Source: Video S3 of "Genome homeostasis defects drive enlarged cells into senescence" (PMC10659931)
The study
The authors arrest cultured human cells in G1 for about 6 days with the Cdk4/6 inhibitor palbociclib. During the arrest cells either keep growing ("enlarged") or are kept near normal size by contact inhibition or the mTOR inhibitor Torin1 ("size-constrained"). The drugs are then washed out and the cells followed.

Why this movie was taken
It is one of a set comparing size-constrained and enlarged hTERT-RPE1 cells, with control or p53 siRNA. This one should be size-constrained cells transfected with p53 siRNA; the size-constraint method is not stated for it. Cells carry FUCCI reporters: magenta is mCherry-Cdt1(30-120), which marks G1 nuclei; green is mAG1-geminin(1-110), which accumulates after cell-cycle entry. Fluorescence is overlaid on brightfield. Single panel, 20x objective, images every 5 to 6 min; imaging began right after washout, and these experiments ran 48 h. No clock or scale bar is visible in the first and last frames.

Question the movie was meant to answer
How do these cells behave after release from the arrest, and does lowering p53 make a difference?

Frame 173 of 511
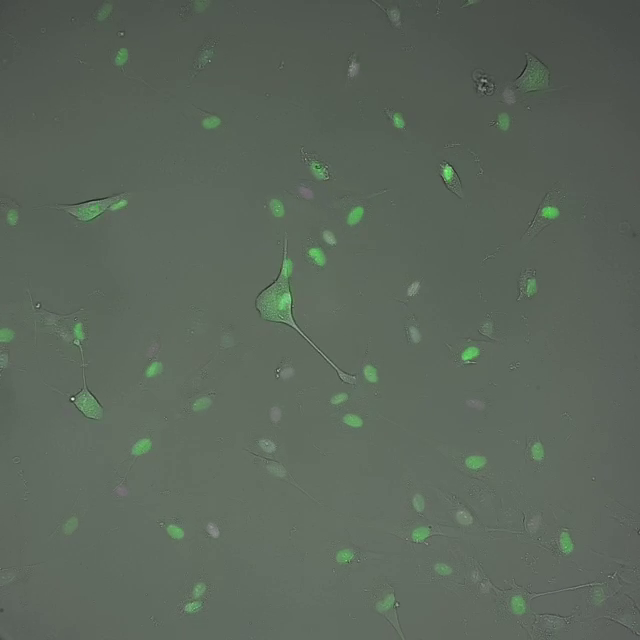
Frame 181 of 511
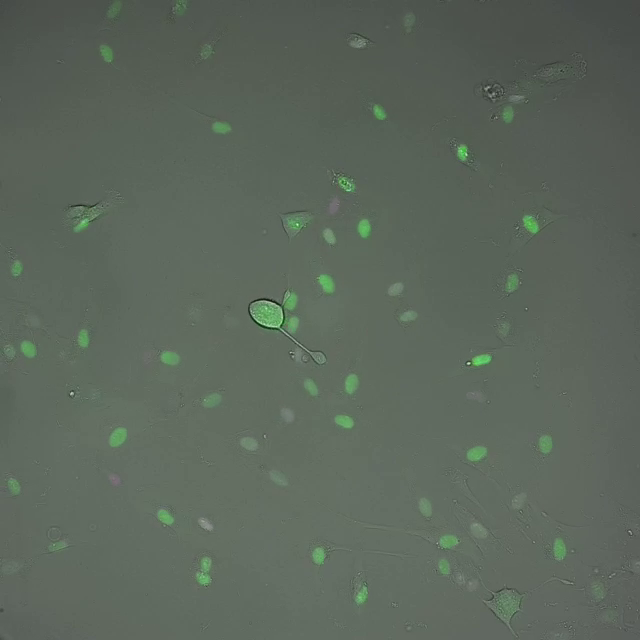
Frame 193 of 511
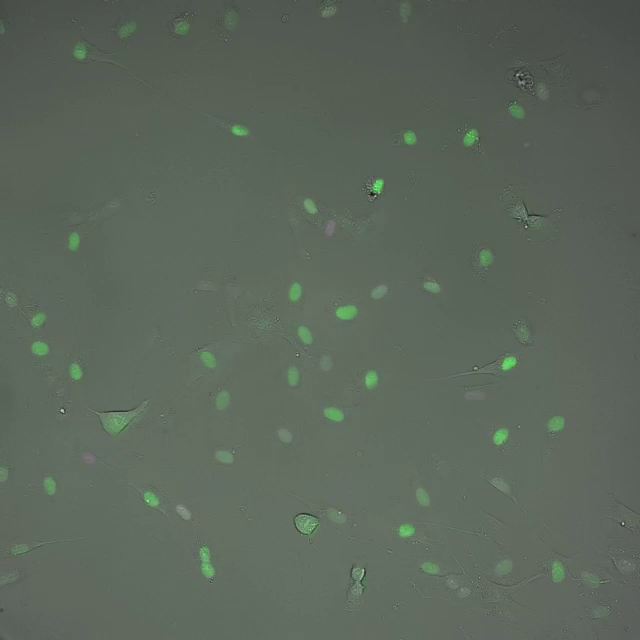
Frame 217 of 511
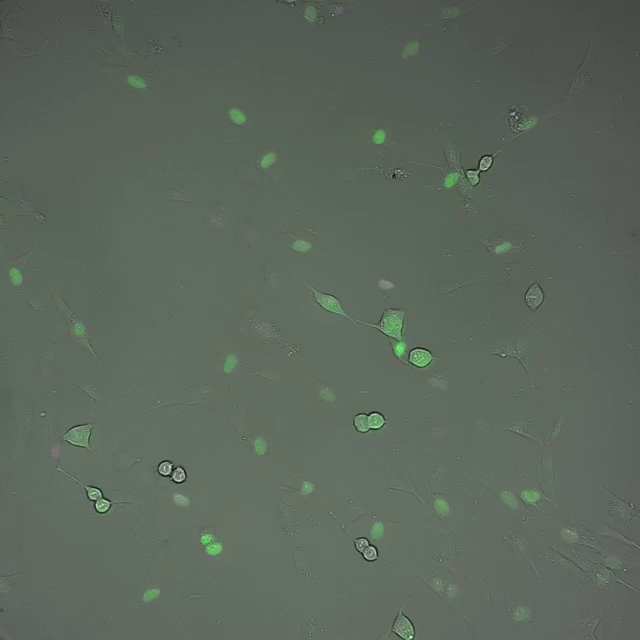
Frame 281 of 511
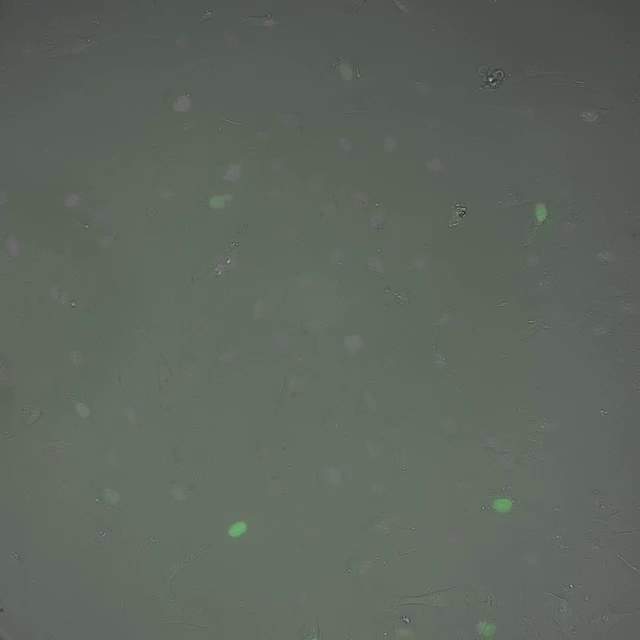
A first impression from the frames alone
A cell leaves a long mitosis without dividing and stays Cdt1-only to the end despite p53 siRNA. Seen: this cell has one of the largest starting nuclei. It holds geminin throughout for about 90 to 110 minutes, flattens with no furrow or daughter pair, then regains Cdt1 and never regains geminin over the remaining 27 to 32 hours, while most neighbours cycle again. Established: delayed mitosis or tetraploidy can impose a p53-dependent G1 arrest. Inference: slippage or failed cytokinesis was followed by lasting withdrawal. The cell either kept enough p53 or met a p53-independent block. It was one of the largest cells in a size-constrained set, so it may have escaped the constraint and behaved like an enlarged cell. Two overlapping interphase neighbours and a tail that was never severed may also have hindered rounding.

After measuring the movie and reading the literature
Oversized cell fails division, then stays G1-like
In a culture of mostly size-limited cells with p53 lowered, one cell, the one with the largest nucleus, rounded up for about 100 minutes, flattened without dividing, formed a lobed nucleus and was not seen to re-enter the cycle before the movie ended about 30 hours later.

What cannot be tested comes first: this is one cell, with no measure of p53, p21, DNA content or damage, so neither the cause of its failure nor of its arrest is shown.

What is seen is solid. At washout it has the largest G1 nucleus in the field: half-maximum area 198 px, movie median 93, next 140, against medians of 160 and 170 in the two large-nucleus movies. It enters the cycle, geminin disperses at frame 169, it rounds incompletely with a long tail, and it flattens at 187, 90-108 min later, without furrow or sister. Among about 42 rounded first-wave cells it is the only one with no furrow; about 40 split in two, and one further cell was delayed and spread as one mass. Two full-rate controls took about 5-9 frames.

Afterwards geminin fades, Cdt1 appears by about frame 229, and the nucleus becomes two-lobed, then multilobed. The green-minus-magenta signal is never positive after frame 230, while dozens of neighbours turn green. This is a G1-like state to the end of the movie, 27-32 h after flattening; permanence is inferred.

Several results narrow the reading. The second-largest nucleus and the second-brightest cell both divided, so no graded size effect is shown. The second abnormal cell could be traced neither forward nor back. An undivided mitosis also occurs in the probable size-constrained control, without a size measurement. In the probable enlarged siP53 movie one fragmented nucleus stays Cdt1-only, but other lobed nuclei regain geminin.

The paper reports this failure for enlarged cells and links it to nuclear area (Fig 1K-L). Fig 2F-G also plot one fragmentation event in constrained siP53 cells, although the text calls such phenotypes exclusive to enlarged cells. Fig S2F shows a size tail in the contact-inhibited population that overlaps the enlarged range, which makes an escapee plausible. The text says siP53 cells continue cycling even after mitotic catastrophe, yet Fig 2I leaves about three quarters of enlarged siP53 cells in G1 at 48 h; one arrested cell fits that.

So the escape-from-constraint idea is plausible and probably right for this cell. The choice between residual p53 and a p53-independent block stays open; p53-null mouse fibroblasts enter S phase after failed cytokinesis, which argues weakly for residual p53. What remains new is the later history of one rare failed cell.

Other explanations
For the lasting G1-like state: 1) residual p53 in this cell after siRNA, about 0.5. FOR: siRNA; authors raise incomplete depletion for MCF7. AGAINST: bulk p21 loss in Fig 2C. Untestable per cell.
2) p53-independent block or simply a long second G1, about 0.4. FOR: Fig 2I leaves about 75% of enlarged siP53 cells in G1 at 48 h. AGAINST: text says siP53 cells continue cycling even after mitotic catastrophe, and lobed nuclei in other5 do become green.
For the failed mitosis: 3) starting polyploidy, about 0.35, compatible with the main reading. FOR: about 2-fold nuclear area. AGAINST: growth alone gives nearly this size in other4 and other5; Cdt1 intensity is not ploidy.
4) Chance failure unrelated to size, about 0.25. FOR: one undivided cell also in other2; 2 of 2 other large cells divided. AGAINST: the one failure is the single largest nucleus.
5) Hindrance by overlapping nuclei or tail, about 0.1. FOR: contact visible. AGAINST: tailed cells divided.
6) Identity error, missed furrow or reporter loss, below 0.05. AGAINST; strong geminin before mitosis; green neighbours at the end.

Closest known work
Nearest: PMC10659931 (source, opened). Same: long failed mitosis, lobed nuclei, withdrawal, link to nuclear area, and one plotted fragmentation event in constrained siP53 cells. Left as new: the later history of one such cell, G1-like for about 30 h despite p53 siRNA.
PMC8922273 (opened, keyword passages plus abstract): palbociclib release gives p53-dependent withdrawal; cells that fail to withdraw missegregate chromosomes. Differs: no size sorting; no matching post-failure single-cell arrest in the passages read.
PMC554097 (opened, keyword passages): fibroblasts arrest in G1 after failed cytokinesis under some drugs, attributed to damage, not ploidy; p53-null MEFs enter S. Differs: drug-induced, other cells; predicts cycling without p53.
PMC12316910, PMC4946878, PMC5287111: abstracts in search only, not opened; p53-dependent arrest after long mitosis or extra centrosomes, and G2 bypass.

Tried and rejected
Missed cleavage or departing sister: rejected at full rate. Tail-tip nucleus as daughter: earlier separate cell. Identity swap: rejected by eye. Frozen frames: none. Area inflated by brightness: half-maximum ranks it first too. Granular patch at frame 161 as a second failure: fresh daughters. 'Largest cells fail' as a rule: rejected, 2 of 2 other resolved large cells divided. Second abnormal cell as a repeat of the arrest: its fate was lost and its origin was not traced (the script in a check gave no output). Size estimate for other1: failed, no nuclei passed.

****************

**What is expected**
Text only, no pictures: copy every entry exactly.

**Finished exercise**
Source: Video S3 of "Genome homeostasis defects drive enlarged cells into senescence" (PMC10659931)
The study
The authors arrest cultured human cells in G1 for about 6 days with the Cdk4/6 inhibitor palbociclib. During the arrest cells either keep growing ("enlarged") or are kept near normal size by contact inhibition or the mTOR inhibitor Torin1 ("size-constrained"). The drugs are then washed out and the cells followed.

Why this movie was taken
It is one of a set comparing size-constrained and enlarged hTERT-RPE1 cells, with control or p53 siRNA. This one should be size-constrained cells transfected with p53 siRNA; the size-constraint method is not stated for it. Cells carry FUCCI reporters: magenta is mCherry-Cdt1(30-120), which marks G1 nuclei; green is mAG1-geminin(1-110), which accumulates after cell-cycle entry. Fluorescence is overlaid on brightfield. Single panel, 20x objective, images every 5 to 6 min; imaging began right after washout, and these experiments ran 48 h. No clock or scale bar is visible in the first and last frames.

Question the movie was meant to answer
How do these cells behave after release from the arrest, and does lowering p53 make a difference?

Frame 173 of 511
Frame 181 of 511
Frame 193 of 511
Frame 217 of 511
Frame 281 of 511
A first impression from the frames alone
A cell leaves a long mitosis without dividing and stays Cdt1-only to the end despite p53 siRNA. Seen: this cell has one of the largest starting nuclei. It holds geminin throughout for about 90 to 110 minutes, flattens with no furrow or daughter pair, then regains Cdt1 and never regains geminin over the remaining 27 to 32 hours, while most neighbours cycle again. Established: delayed mitosis or tetraploidy can impose a p53-dependent G1 arrest. Inference: slippage or failed cytokinesis was followed by lasting withdrawal. The cell either kept enough p53 or met a p53-independent block. It was one of the largest cells in a size-constrained set, so it may have escaped the constraint and behaved like an enlarged cell. Two overlapping interphase neighbours and a tail that was never severed may also have hindered rounding.

After measuring the movie and reading the literature
Oversized cell fails division, then stays G1-like
In a culture of mostly size-limited cells with p53 lowered, one cell, the one with the largest nucleus, rounded up for about 100 minutes, flattened without dividing, formed a lobed nucleus and was not seen to re-enter the cycle before the movie ended about 30 hours later.

What cannot be tested comes first: this is one cell, with no measure of p53, p21, DNA content or damage, so neither the cause of its failure nor of its arrest is shown.

What is seen is solid. At washout it has the largest G1 nucleus in the field: half-maximum area 198 px, movie median 93, next 140, against medians of 160 and 170 in the two large-nucleus movies. It enters the cycle, geminin disperses at frame 169, it rounds incompletely with a long tail, and it flattens at 187, 90-108 min later, without furrow or sister. Among about 42 rounded first-wave cells it is the only one with no furrow; about 40 split in two, and one further cell was delayed and spread as one mass. Two full-rate controls took about 5-9 frames.

Afterwards geminin fades, Cdt1 appears by about frame 229, and the nucleus becomes two-lobed, then multilobed. The green-minus-magenta signal is never positive after frame 230, while dozens of neighbours turn green. This is a G1-like state to the end of the movie, 27-32 h after flattening; permanence is inferred.

Several results narrow the reading. The second-largest nucleus and the second-brightest cell both divided, so no graded size effect is shown. The second abnormal cell could be traced neither forward nor back. An undivided mitosis also occurs in the probable size-constrained control, without a size measurement. In the probable enlarged siP53 movie one fragmented nucleus stays Cdt1-only, but other lobed nuclei regain geminin.

The paper reports this failure for enlarged cells and links it to nuclear area (Fig 1K-L). Fig 2F-G also plot one fragmentation event in constrained siP53 cells, although the text calls such phenotypes exclusive to enlarged cells. Fig S2F shows a size tail in the contact-inhibited population that overlaps the enlarged range, which makes an escapee plausible. The text says siP53 cells continue cycling even after mitotic catastrophe, yet Fig 2I leaves about three quarters of enlarged siP53 cells in G1 at 48 h; one arrested cell fits that.

So the escape-from-constraint idea is plausible and probably right for this cell. The choice between residual p53 and a p53-independent block stays open; p53-null mouse fibroblasts enter S phase after failed cytokinesis, which argues weakly for residual p53. What remains new is the later history of one rare failed cell.

Other explanations
For the lasting G1-like state: 1) residual p53 in this cell after siRNA, about 0.5. FOR: siRNA; authors raise incomplete depletion for MCF7. AGAINST: bulk p21 loss in Fig 2C. Untestable per cell.
2) p53-independent block or simply a long second G1, about 0.4. FOR: Fig 2I leaves about 75% of enlarged siP53 cells in G1 at 48 h. AGAINST: text says siP53 cells continue cycling even after mitotic catastrophe, and lobed nuclei in other5 do become green.
For the failed mitosis: 3) starting polyploidy, about 0.35, compatible with the main reading. FOR: about 2-fold nuclear area. AGAINST: growth alone gives nearly this size in other4 and other5; Cdt1 intensity is not ploidy.
4) Chance failure unrelated to size, about 0.25. FOR: one undivided cell also in other2; 2 of 2 other large cells divided. AGAINST: the one failure is the single largest nucleus.
5) Hindrance by overlapping nuclei or tail, about 0.1. FOR: contact visible. AGAINST: tailed cells divided.
6) Identity error, missed furrow or reporter loss, below 0.05. AGAINST; strong geminin before mitosis; green neighbours at the end.

Closest known work
Nearest: PMC10659931 (source, opened). Same: long failed mitosis, lobed nuclei, withdrawal, link to nuclear area, and one plotted fragmentation event in constrained siP53 cells. Left as new: the later history of one such cell, G1-like for about 30 h despite p53 siRNA.
PMC8922273 (opened, keyword passages plus abstract): palbociclib release gives p53-dependent withdrawal; cells that fail to withdraw missegregate chromosomes. Differs: no size sorting; no matching post-failure single-cell arrest in the passages read.
PMC554097 (opened, keyword passages): fibroblasts arrest in G1 after failed cytokinesis under some drugs, attributed to damage, not ploidy; p53-null MEFs enter S. Differs: drug-induced, other cells; predicts cycling without p53.
PMC12316910, PMC4946878, PMC5287111: abstracts in search only, not opened; p53-dependent arrest after long mitosis or extra centrosomes, and G2 bypass.

Tried and rejected
Missed cleavage or departing sister: rejected at full rate. Tail-tip nucleus as daughter: earlier separate cell. Identity swap: rejected by eye. Frozen frames: none. Area inflated by brightness: half-maximum ranks it first too. Granular patch at frame 161 as a second failure: fresh daughters. 'Largest cells fail' as a rule: rejected, 2 of 2 other resolved large cells divided. Second abnormal cell as a repeat of the arrest: its fate was lost and its origin was not traced (the script in a check gave no output). Size estimate for other1: failed, no nuclei passed.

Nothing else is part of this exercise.